Here is the listing. Report each line in it that contains the string "transfection".

• • • •

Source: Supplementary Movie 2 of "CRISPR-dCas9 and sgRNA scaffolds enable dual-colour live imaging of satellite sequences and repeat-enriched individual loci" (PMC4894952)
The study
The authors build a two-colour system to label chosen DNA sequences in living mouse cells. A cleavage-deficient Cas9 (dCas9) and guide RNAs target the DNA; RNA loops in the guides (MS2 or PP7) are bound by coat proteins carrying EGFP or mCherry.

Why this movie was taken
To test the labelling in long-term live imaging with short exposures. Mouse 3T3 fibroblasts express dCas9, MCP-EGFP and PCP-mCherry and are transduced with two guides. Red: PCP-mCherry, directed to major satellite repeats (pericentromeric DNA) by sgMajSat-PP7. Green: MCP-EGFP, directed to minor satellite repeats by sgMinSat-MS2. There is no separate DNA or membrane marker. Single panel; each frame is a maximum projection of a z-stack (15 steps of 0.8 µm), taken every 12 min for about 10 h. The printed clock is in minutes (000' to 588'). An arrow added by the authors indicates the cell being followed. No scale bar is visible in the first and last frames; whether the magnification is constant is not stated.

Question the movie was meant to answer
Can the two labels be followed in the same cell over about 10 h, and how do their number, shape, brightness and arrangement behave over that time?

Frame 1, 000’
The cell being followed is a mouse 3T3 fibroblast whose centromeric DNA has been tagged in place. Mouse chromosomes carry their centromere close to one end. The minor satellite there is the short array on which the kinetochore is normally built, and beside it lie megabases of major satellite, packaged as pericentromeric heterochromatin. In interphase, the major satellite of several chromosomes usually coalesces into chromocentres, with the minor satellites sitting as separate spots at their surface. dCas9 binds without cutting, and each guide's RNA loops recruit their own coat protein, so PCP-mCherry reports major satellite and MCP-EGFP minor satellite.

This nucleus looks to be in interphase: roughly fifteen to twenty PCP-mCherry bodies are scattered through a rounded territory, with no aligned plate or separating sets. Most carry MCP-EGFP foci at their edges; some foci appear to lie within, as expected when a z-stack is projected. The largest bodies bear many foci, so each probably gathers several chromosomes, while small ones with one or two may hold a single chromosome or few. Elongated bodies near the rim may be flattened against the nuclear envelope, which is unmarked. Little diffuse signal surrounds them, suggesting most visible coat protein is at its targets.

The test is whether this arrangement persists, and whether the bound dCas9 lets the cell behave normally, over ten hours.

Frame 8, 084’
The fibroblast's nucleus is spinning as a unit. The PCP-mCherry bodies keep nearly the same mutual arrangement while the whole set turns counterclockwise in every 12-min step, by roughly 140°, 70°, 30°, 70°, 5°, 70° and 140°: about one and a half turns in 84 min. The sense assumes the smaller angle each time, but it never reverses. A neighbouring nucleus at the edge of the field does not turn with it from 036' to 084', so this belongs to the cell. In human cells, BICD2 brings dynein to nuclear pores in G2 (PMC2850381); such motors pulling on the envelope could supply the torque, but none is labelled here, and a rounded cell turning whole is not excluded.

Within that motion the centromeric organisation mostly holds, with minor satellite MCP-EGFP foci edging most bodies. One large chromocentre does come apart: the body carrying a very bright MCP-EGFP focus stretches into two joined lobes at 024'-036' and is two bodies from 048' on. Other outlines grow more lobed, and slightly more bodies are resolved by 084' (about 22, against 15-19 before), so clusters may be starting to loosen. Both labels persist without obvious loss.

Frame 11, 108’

• • • •

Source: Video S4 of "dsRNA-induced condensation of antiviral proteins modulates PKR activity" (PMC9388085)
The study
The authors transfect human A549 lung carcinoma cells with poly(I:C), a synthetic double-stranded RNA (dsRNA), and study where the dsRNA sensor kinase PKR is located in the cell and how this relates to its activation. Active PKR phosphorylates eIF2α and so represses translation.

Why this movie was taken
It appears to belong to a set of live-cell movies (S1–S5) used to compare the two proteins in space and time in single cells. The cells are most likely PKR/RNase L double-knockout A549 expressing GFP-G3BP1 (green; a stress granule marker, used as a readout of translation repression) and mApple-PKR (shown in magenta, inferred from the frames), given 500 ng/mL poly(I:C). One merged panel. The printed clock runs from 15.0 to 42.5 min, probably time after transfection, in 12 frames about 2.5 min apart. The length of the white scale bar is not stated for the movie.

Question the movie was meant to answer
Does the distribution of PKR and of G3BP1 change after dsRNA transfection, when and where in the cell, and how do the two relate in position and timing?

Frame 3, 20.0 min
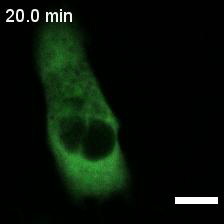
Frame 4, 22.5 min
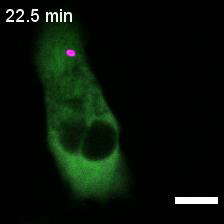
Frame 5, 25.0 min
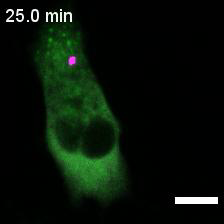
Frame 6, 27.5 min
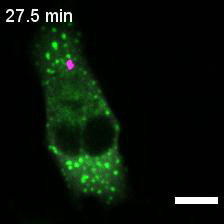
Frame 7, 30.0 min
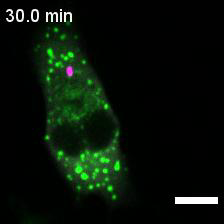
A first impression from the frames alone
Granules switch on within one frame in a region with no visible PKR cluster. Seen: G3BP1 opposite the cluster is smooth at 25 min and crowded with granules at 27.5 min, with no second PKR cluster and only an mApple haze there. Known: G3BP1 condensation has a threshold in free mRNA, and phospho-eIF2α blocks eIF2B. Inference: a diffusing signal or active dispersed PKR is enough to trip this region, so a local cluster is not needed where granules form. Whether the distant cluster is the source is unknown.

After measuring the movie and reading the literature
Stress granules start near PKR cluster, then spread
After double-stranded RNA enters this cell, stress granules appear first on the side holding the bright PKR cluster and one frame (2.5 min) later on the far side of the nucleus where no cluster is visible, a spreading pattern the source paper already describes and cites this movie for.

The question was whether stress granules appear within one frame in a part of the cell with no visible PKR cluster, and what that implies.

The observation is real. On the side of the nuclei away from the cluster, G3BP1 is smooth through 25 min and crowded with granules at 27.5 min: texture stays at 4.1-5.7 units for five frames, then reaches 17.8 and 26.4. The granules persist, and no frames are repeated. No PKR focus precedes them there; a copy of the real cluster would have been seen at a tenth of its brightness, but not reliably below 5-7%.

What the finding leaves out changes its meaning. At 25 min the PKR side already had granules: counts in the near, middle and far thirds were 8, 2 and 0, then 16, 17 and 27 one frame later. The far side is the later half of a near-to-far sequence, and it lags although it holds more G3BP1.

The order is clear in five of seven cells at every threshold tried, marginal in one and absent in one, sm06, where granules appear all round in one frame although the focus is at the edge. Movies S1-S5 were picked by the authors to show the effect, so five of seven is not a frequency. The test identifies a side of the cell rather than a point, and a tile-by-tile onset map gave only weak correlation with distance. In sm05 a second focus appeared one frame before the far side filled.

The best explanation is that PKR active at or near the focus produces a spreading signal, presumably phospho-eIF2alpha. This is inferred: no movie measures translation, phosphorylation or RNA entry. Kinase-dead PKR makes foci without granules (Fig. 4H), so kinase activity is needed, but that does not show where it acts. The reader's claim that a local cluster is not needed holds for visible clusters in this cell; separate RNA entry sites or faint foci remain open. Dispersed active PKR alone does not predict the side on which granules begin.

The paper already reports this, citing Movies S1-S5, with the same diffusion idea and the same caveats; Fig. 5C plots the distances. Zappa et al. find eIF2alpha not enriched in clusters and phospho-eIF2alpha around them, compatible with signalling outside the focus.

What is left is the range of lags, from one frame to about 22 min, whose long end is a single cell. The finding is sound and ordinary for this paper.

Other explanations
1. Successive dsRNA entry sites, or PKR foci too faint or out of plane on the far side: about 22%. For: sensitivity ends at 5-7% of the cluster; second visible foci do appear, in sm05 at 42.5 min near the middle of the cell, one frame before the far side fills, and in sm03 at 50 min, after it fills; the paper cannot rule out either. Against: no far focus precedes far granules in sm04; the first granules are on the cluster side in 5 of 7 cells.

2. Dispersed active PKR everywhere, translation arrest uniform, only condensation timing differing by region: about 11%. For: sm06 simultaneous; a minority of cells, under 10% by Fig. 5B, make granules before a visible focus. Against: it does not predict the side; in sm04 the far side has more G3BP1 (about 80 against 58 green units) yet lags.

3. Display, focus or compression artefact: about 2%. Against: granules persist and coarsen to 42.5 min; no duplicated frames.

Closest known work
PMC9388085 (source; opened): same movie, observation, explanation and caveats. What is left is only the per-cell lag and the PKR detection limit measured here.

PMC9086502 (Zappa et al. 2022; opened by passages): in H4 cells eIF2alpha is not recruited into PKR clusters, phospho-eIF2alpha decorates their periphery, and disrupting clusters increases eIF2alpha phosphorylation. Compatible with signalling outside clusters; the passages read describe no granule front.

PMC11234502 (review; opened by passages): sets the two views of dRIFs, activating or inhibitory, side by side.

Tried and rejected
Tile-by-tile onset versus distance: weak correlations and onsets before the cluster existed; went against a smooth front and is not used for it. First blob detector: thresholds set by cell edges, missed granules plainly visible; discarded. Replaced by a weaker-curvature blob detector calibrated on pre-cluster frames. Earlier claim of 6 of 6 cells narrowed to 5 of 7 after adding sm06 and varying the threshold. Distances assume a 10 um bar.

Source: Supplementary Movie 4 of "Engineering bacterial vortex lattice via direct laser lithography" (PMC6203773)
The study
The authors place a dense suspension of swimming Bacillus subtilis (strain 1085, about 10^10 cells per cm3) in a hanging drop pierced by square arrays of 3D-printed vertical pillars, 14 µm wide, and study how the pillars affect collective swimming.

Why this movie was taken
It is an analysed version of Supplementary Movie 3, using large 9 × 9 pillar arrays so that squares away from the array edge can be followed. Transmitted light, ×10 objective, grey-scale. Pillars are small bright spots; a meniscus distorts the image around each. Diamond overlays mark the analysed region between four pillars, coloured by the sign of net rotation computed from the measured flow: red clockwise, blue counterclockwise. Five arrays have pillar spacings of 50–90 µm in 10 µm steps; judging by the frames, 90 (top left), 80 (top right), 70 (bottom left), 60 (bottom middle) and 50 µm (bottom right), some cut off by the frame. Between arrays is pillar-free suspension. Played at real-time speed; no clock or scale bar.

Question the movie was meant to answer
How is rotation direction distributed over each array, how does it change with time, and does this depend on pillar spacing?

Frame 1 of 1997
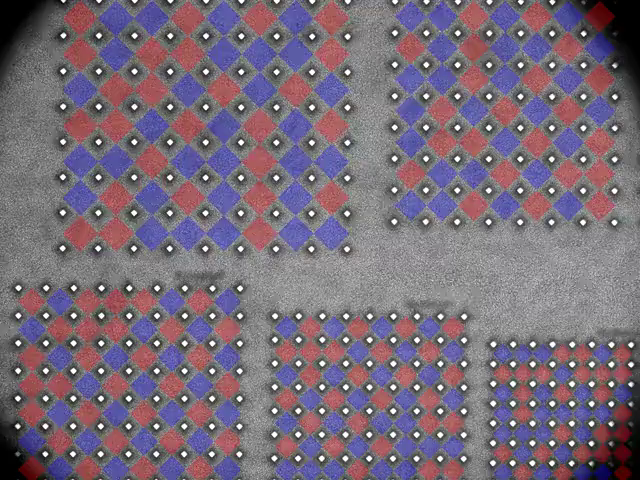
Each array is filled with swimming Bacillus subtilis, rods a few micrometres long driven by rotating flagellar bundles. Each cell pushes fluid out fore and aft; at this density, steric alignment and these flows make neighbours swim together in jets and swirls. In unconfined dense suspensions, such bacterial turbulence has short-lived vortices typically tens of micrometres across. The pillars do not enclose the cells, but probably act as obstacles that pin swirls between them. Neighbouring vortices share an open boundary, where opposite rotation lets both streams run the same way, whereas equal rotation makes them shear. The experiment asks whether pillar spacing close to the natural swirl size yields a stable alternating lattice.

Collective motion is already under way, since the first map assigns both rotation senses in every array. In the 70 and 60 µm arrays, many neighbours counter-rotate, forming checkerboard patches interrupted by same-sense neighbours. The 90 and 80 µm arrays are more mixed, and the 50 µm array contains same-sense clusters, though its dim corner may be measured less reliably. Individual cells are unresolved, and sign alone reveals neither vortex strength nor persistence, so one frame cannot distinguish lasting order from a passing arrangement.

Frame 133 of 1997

• • • •

--- Task result ---
It appears to belong to a set of live-cell movies (S1–S5) used to compare the two proteins in space and time in single cells. The cells are most likely PKR/RNase L double-knockout A549 expressing GFP-G3BP1 (green; a stress granule marker, used as a readout of translation repression) and mApple-PKR (shown in magenta, inferred from the frames), given 500 ng/mL poly(I:C). One merged panel. The printed clock runs from 15.0 to 42.5 min, probably time after transfection, in 12 frames about 2.5 min apart. The length of the white scale bar is not stated for the movie.
Does the distribution of PKR and of G3BP1 change after dsRNA transfection, when and where in the cell, and how do the two relate in position and timing?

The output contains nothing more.